I thought that falling in love with myself might fix things, but thankfully I realized that isn’t true before I ever made the mistake of falling in love with myself. The problem with falling for yourself is that eventually you will have to get over yourself. I couldn’t handle falling out of love with me after having to force myself to fall out of love with…another person.
I didn’t know love could hurt so bad. I didn’t know that love could be such a horrible thing. It can be terribly wonderful. It can be toxic and delicious all at the same time. I understand why some people choose to spend their lives alone, and now wonder why some people are so distracted with their blessings while they complain about being alone.
When forced to be alone, and when given no choice in the matter, I realized that I would rather be alone and feel unloved than be in any kind of relationship with someone (friend, family, lover, etc) and feel…unloved. Or rather…I already knew but finally found the courage to believe it.
So, I choose to be alone for now. My real friends will understand why I choose to be alone. The ones that love me will still love me. Those that deserve my company will understand why I need to keep company with myself and only myself for a while.
I’m saying my good-byes this week, in a manner of speaking. I have work in another state and plan to visit as many family members, friends, loved ones, and possibly even enemies as I can before I go off to start this crazy writing adventure I have scheduled.

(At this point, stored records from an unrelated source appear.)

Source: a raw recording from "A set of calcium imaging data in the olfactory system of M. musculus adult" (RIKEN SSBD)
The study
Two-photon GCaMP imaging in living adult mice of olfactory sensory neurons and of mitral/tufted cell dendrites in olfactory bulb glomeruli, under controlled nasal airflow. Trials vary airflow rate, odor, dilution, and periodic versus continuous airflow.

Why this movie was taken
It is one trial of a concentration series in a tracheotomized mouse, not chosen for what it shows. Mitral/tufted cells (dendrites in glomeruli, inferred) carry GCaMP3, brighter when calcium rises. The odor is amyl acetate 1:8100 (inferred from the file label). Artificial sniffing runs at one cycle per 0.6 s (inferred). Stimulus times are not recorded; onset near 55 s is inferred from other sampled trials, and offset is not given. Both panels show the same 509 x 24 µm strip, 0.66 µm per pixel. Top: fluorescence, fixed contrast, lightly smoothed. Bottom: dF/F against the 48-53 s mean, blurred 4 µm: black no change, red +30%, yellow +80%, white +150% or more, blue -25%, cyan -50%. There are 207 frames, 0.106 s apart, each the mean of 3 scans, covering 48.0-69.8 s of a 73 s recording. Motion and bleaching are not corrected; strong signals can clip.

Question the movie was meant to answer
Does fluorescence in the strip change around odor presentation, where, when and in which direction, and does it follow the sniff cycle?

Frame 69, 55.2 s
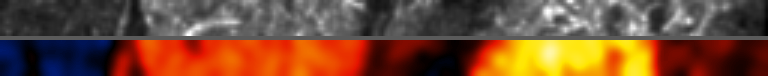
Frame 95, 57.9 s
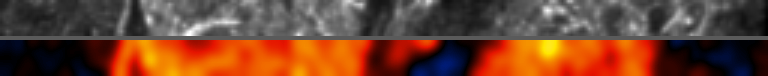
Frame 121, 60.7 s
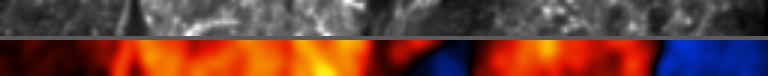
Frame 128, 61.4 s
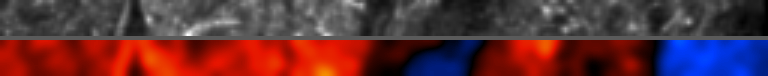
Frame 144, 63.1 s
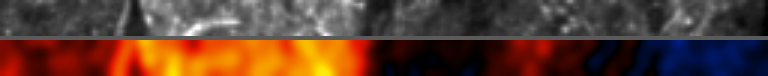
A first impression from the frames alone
Far-end suppression deepens while its excited neighbor weakens, then lifts within about a sniff. Seen: the far end is briefly lifted to about +20% early in the odor response, passes below its mean near 58 s and sinks to troughs near -21% at 61.4 s, then is near its mean by 61.7 s with shallower later troughs. Over the same seconds the adjacent glomerulus falls from about +45% to +15%. Inference: inhibition simply proportional to that neighbor should weaken, not deepen. Slowly accumulating inhibition, inhibition driven by the longer-lasting bright stretch or glomeruli outside the strip, or gradual loss of tonic airflow-driven input (for example receptor antagonism or adaptation) fit better. The bright stretch stays excited after the release, so it is not a sufficient source alone. Rapid recovery argues against bleaching, but reversible focal drift remains possible.

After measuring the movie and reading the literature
Odor response turns into suppression, then lifts
In one region of one living mouse's smell centre, in one trial, output-cell calcium first rose when an odor arrived, slid below its resting level over about six seconds, then climbed back at what is probably the end of the odor, half of the way within one sniff and the rest over another second or two.

Not testable here: replication, valve timing, axial motion against a structural marker, and mechanism. What follows concerns one region in one trial of one mouse.

The far end has a strong sniff rhythm before odor (period 0.5985 s, amplitude about 17%), so single frames mislead and I used sniff-phase-matched means. At odor onset the mean rises to +23%, crosses rest near 57.5 s and sinks to about -22% by 60.7-61.4 s, against a baseline cycle SD of 2.9%. All 21 of 21 tiles decline, end below -3 SD and rise in the first cycle after 61.45 s; 18 of 21 show the early lift. The neighbor's mean falls from +102 to +50% over the same cycles. The reader's decline and contrast are therefore real. The lift is slower than stated: about half in one cycle, the rest with tau near 1.2 s; the near-zero frame at 61.7 s is a sniff peak.

Could processing produce it? Undoing gamma or adding an offset changes depth (-18 to -23%) but not order. Lateral shift is at most 0.12 um, far-end structure and sharpness hold, nothing there clips. Recovery rules out bleaching as main cause.

The release coincides with changes in nearly the whole strip. I infer odor offset near 61.4 s.

The reader correctly noted that inhibition proportional to the neighbor should weaken; the neighbor alone gives R2 0.21. The alternatives omitted one: the region is first excited, so if excitation adapts under a held suppression, the sum slides negative without suppression growing. A never-excited dark patch gains most of its depth early, and a decaying patch plus that dark patch fits with R2 0.93. Three results count against leaning on this. Trained only during odor, that pair overshoots the release by about 0.11, although the strong neighbor plus dark patch predicts it (rms 0.037). The patches were chosen after the fact; 14 of 1431 tile pairs do as well. And models with slow or cancelling components fit equally well. I prefer it at 0.55, no more. Interglomerular inhibition and reduced tonic input are not separable; lower sniff amplitude fits either.

The nearest opened paper, PMC8059884, reports biphasic glutamate responses in 26 of 748 pairs and finds suppressed calcium nearly always with suppressed glutamate. PMC8578712 shows suppressive calcium responses removed by glutamate blockers. The record does not mention the event and the source paper was not found. What is left is timing detail and a phase advance of about 45 degrees that only partly returns: a clean example of a known kind.

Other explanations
1. Suppression that truly accumulates over seconds: fits equally well; the never-excited dark patch gains most depth early but does creep on to -16%. About 0.35.
2. Inhibition proportional to the strong neighbor, alone: disfavored; the far end falls while that neighbor halves, R2 0.21. About 0.05. A saturating relay is not excluded.
3. The bright stretch as sole source: disfavored; its cycle mean stays +65 to +88% through the release.
4. Loss of tonic or sniff-driven input (adaptation, receptor-level inhibition): compatible; sniff amplitude falls from 17 to 11% in the far end and from 12 to 3-5% in the dark patch. About 0.5 as the nature of the suppression, overlapping with readings above.
5. Focal drift: about 0.03. No lateral shift, stable structure and sharpness in the far end, opposite signs in different regions. Small axial motion not formally excluded. The left-end segment's sharpness rose from 0.20 to 0.29; excluding its border stripe, which became active, it stays 0.16-0.18, so this was not a focus change.
6. Bleaching: excluded as main cause by recovery to +3 to +5%.
7. Scatter from the neighbor making the early lift: confined to about x 648-663; beyond that the lift is about +25% without falling with distance. Out-of-focus neuropil not excluded.

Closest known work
Nearest opened: PMC8059884 (Moran et al. 2021), passages. Same: anesthetized, double-tracheotomized mice; glomerular mitral/tufted signals; adapting, suppressive and biphasic responses across inhalations. Biphasic glutamate responses in 26 of 748 glomerulus-odor pairs (3.5%), purely suppressive in 54 of 748 (7.2%); suppressed calcium nearly always came with suppressed glutamate. Left over here: the timing relative to a weakening neighbor and to a strip-wide release, and the phase advance, in one trial; neither was in the passages read.
PMC8578712, passages. Same: suppressive MT glomerular calcium responses, persisting under GABA-B block, abolished by APV+NBQX. Differs: aim and odor.
PMC6597857, passages. Same: odorant- and clean-air-linked suppression in mitral/tufted cells under artificial inhalation. Differs: single inhalation-triggered averages.
PMC7335155, passages. Same: notes inhibitory responses in sensory-neuron glomeruli. Differs: mainly mixtures, presynaptic.
PMC3610170, passages. Same: GCaMP2 mitral/tufted glomeruli. Differs: no matching suppression in passages read.
PMC6474342 (Economo et al. 2016): tried, not open; known only through citations in checks.

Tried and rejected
- Drift or focus change: no shift, stable far-end structure and sharpness; left-end sharpness rise traced to its border stripe.
- Bleaching: recovers. Clipping or repeated frames: none that matter.
- Scatter from the neighbor: no fall-off beyond the first columns.
- Display gamma or detector offset: changes depth, not order or sign. Each frame averages 3 scans (0.106 s), which resolves the 0.6 s sniff.
- Any one region as the sole template: R2 0.08-0.41.
- Mid patch plus dark patch as a predictive model: fails the held-out release.
- Separating growing suppression from fading excitation: not identifiable.
- Replication: no other movie listed. Economo et al.: not open. Last search refused for quota.

Some of my good-byes will be more permanent than others, and some will be more permanent than I want them to be, and still others may end up being permanent when they aren’t intended to be…but the point is they are all good-byes. It will hurt. Just knowing that more pain is coming is hard to process, but at least I’m walking into it with my eyes open. At least I am prepared for the sting, and I am still moving forward…unafraid, or at the very least faking the appearance of unafraid enough to fool myself.